I came to faith in Jesus Christ as my savior when I was nine years old. My family had been attending Bartlett Baptist Church for a year or so—previously we’d attended a Lutheran church, which my parents thought was a nice middle ground between my father’s Baptist upbringings and my mother’s (casually) Catholic family.
It was spring. I was painfully shy, and never said a word in Sunday school, but I was a good girl. I remember the teacher was a guy that looked kind of like Ron Howard (the redheaded guy from Happy Days). He taught the lesson, which I don’t remember anything about, and at the end said the cheesy “do you know that you know that you know you’ll go to heaven when you die” line.
Suddenly I realized that when the bible talks about sinners, it was talking about Me. Not other people. Good girls, like me. Christ’s sacrifice was for me. I knew I needed to repent, but Sunday school had let out, so I went out to our minivan to wait for my sisters and parents (it was “Safe” to do that twenty years ago), and prayed for forgiveness for my sins, for Jesus as my savior.
Sometime later, I was baptized, along with my mother and sisters. My mother came to faith when I was thirteen. My father, though present and a great dad, was not always an active spiritual leader in our house; when my mother came to the Lord, she took the helm. She had us in church twice a week, in a Christian school, and did the best she could, but she was a fledgling believer, and I felt directionless, like I was striving to live how the bible said but couldn’t quite figure it out on my own.
The private school I attended was hellfire and brimstone; the country church I attended was say-one-thing-and-do-another. It was hard to reconcile the social Christians—who did whatever they wanted but went to church on Sunday—with the authentic Christians. And where does all that brimstone factor in? Which was right? Were some of the ideas in the bible just ideas? Did people truly live them out?
I was privileged to attend Union University for my undergrad. I remember walking on campus for a tour (before my private school deemed UU to be too “secular” to promote to us highschoolers), and feeling that I absolutely needed to be there. I still had so much growing to do in the faith, though I didn’t know it then. I had a lot of pride and a lot of cultural ideas about what my life should be like that didn’t mesh with what the Lord had planned. There I met a fine-looking young man named Bryan. We dated throughout college and were married senior year. Though we dated for years before getting married, it was once that we were married that he became the spiritual leader in our relationship, and my life radically changed.

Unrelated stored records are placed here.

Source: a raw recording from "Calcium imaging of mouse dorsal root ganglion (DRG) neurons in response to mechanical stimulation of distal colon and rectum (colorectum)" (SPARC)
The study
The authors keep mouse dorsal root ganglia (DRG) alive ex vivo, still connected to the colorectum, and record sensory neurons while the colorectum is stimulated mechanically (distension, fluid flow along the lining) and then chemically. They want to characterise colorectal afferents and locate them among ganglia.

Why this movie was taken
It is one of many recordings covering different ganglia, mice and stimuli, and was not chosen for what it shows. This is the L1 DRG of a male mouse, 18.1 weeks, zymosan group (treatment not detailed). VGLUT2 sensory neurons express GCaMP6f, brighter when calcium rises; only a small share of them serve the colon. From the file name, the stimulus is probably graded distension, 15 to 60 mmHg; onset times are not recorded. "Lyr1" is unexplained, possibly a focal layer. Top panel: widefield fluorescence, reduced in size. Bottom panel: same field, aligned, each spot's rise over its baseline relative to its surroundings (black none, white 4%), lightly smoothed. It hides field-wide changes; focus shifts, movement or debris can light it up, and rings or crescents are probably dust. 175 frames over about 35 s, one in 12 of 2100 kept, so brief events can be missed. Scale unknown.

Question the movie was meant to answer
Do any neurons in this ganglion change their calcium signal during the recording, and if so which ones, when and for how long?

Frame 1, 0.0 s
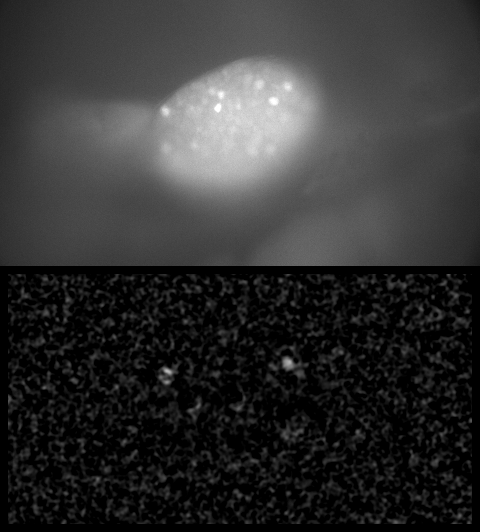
The L1 dorsal root ganglion holds the cell bodies of sensory neurons whose axons run out to peripheral tissue and centrally to the spinal cord. It appears here as a compact oval, with a nerve or root leaving one end. When a stimulus opens mechanically gated channels in a nerve ending, action potentials travel along the axon. Those that invade the soma open voltage-gated calcium channels, and GCaMP6f in the VGLUT2 neurons brightens. Calcium usually rises quickly and clears more slowly, so the reporter gives a smoothed record of firing. The experiment probably asks which few somata respond as the colorectum is stretched.

At the start, most neurons form a dim, blurred mosaic, while a handful stand out. Their steady brightness could reflect high resting calcium, strong GCaMP expression or poor health, so it is not evidence of firing. Two spots already sit above baseline: the bright soma at the ganglion's edge beside the nerve, and a compact spot among the bright somata toward the opposite end. The second may be a neuron with elevated calcium, perhaps spontaneously active. The first is patchy, so slight movement of a bright cell is as likely. One frame cannot show whether either is rising or decaying, and no broader response is evident.

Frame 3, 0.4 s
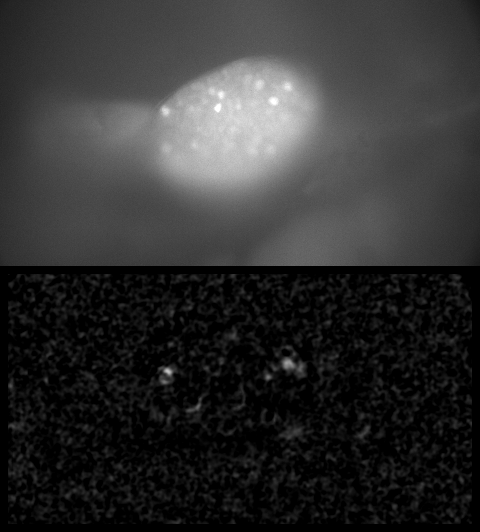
No neuron clearly begins or ends a calcium response over these 0.4 s. The two sites already above baseline hold roughly steady, which rules out a rapid flicker but not a slow decay, since calcium clearance from a DRG soma, which has little membrane for its volume, often takes seconds.

The site among the bright somata remains the better candidate for a neuron with raised calcium. It lies beside the bright cell near the ganglion's far edge rather than on it, so it may be a dimmer neighbour whose own glow is lost in the out-of-focus haze. A faint ring now outlines that bright cell, however, so a small focus or position shift could contribute here too. The soma by the nerve still lights up unevenly, as a rim with a brighter cap; calcium spreading through a cell body should fill it more evenly, so movement remains likely. There is no sign yet of a distension-evoked volley reaching additional neurons.

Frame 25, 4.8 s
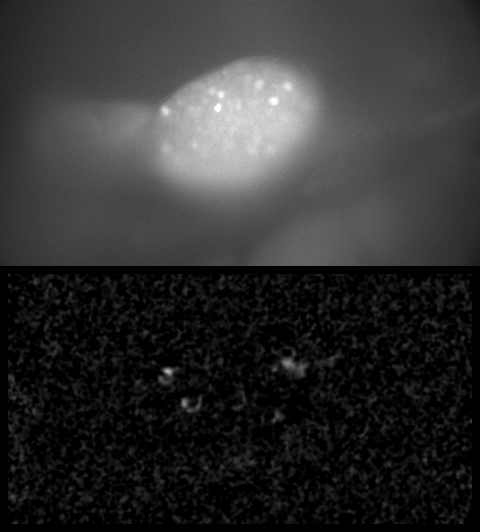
One neuron below the nerve-end soma probably begins to fill with calcium over these 4.4 s, and another in the lower half seems to fire briefly; no broader volley recruits other cells. Below the nerve-end soma, a compact spot about as wide as a bright soma appears after about 1 s at one end of a thin open arc and strengthens to 4.8 s. The arc hardly changes meanwhile and the ganglion lies still, so the arc is probably dust but the spot is not explained by movement. Repeated spikes could build it up: in DRG somata GCaMP6f usually returns to baseline in 1 to 2 s, and transients start to sum above about 0.5 Hz (PMC6513768).

Beside a dim soma in the lower half, a compact signal climbs by about 1.6% within roughly 1 s, is clearest near 4.0 s and is weaker by 4.8 s. A short burst of spikes in a dimmer, overlapping cell fits this, although a faint crescent lies close by.

The candidate near the far edge stays above baseline, its core dimming slightly, as in slow clearance or sustained low-rate firing. A fainter neighbouring signal suggests two overlapping somata, and a small satellite spot nearer the ganglion's middle fades. The nerve-end soma keeps its uneven cap, again favouring movement.

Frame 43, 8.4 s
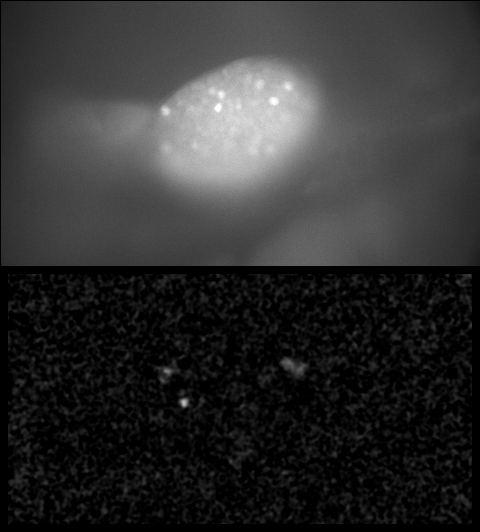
The neuron below the nerve-end soma reaches and holds its raised calcium in this interval, while no volley reaches the rest of the ganglion. Its compact, filled spot brightens until about 5.2 s and then stays high to 8.4 s. With transients in DRG somata usually over in 1 to 2 s (PMC6513768), a plateau this long needs continued spiking. The open arc beside it behaves differently: it fades from about 6 s, when the ganglion starts to shift very slightly, and is nearly gone by 8.4 s. That parts a dust outline that follows the tissue's position from a spot that was already rising while the tissue lay still. No distinct cell body shows there in the fluorescence view, so the cell is probably dim or lies deeper.

The candidate pair near the far edge stays above baseline, its core dimming further toward its neighbour's level, compatible with slow calcium clearance. The nerve-end soma's cap weakens without filling the cell, again favouring movement. The spot beside the dim soma in the lower half falls back to a weak, flickering level, as after a short burst.

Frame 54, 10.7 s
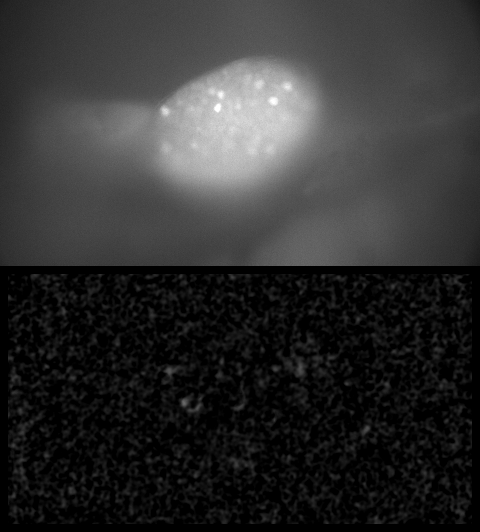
Two neurons lose their calcium signal here, and none starts a convincing response. The spot below the nerve-end soma falls by about 2% between 8.4 and 9.7 s, while the ganglion is held in one slightly displaced position, so movement does not explain the loss; a neuron that stops firing and clears its calcium within 1 to 2 s would. The brighter core of the far-edge pair also fades, gradually from about 8 s to 10.7 s, but its fainter neighbour keeps its level. Two overlapping cells with separate time courses fit this better than a shared focus change. A satellite spot near them brightens from about 8.9 s, peaks near 9.3 s and is gone by about 10.5 s, a possible brief transient close to a bright soma's margin.

The ganglion springs back at 10.3 to 10.5 s, and the open arc below the nerve-end soma and a twin farther in return with it, as dust outlines should. That displacement began near 6 s and lasted about 4.5 s. This preparation is usually distended in 5 s steps (PMC6513768), so it may mark the first step pulling on the nerve. If so, the neuron below the nerve-end soma was active beforehand and fell quiet during it, which does not look distension-driven.

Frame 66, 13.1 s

What followed (and continue to follow…) were the 9 most challenging and best years of my life. We prayed that God take us “out of our comfort zone” and he did—instead of moving to my husband’s home town, like we’d planned, we ended up in Boston for me to get a degree in poetry (dumb? Well it worked out!). We moved to Kentucky for seminary, Georgia for my job, then finally back to the hometown we had hoped to live in at the first.
In the meantime, we faced trials we would have never faced had we been comfortably nested in this hometown. Some weeks we didn’t know where groceries would come from; we scrambled for jobs, some crappier than others, we were the “new couple” again and again, in town after town. Bryan worked in ministry a few places, had good experiences and bad experiences. We were sacrificially cared for by some churches, burnt by others. We made friends that changed how we viewed the world and Christianity—I can name ladies that taught me so much about hospitality, marriage, motherhood. I’m grateful for all of them.
Sometimes I still can’t believe we ended up here, after all this time. We are involved in a church we love, a mission we want to work toward, and starting a small group this fall. I love my friends here, our life here. Bryan is still looking for that perfect job, and I would not be surprised if full-time ministry is somewhere in his future, but right now we are waiting to see what the Lord has for us next. We don’t look it, but we’ve been risk takers—each move, each new job, even each new child was leaping out in faith into the Father’s arms.
My highschool self would be freaking out right now. I gave up my career to be home with my kids (I vividly remember telling an old roommate that that was a dumb idea and a waste…so sorry! i knew nothing!), our budget is tighter than i’d care to say, and we have three kids under four years old…and want more, and i’m even homeschooling, which is weird no matter how “cool” i try to make it sound. this isn’t the life i planned for myself, but it is such a good life. I’m thankful for what God has done and eager to see what He does next.
Eccl 5:18-20 (voice bible)
Then it dawned on me that this is good and proper: to eat and drink and find the good in all the toil that we undertake under the sun during the few days God has given, for this is our lot in life. Also, God gives wealth, possessions, and power to enjoy those things, and He allows them to accept their lot in life and to enjoy hard work. This is God’s gift. For people like this have no time to despair over life because God keeps them so busy with a deep-seated joy.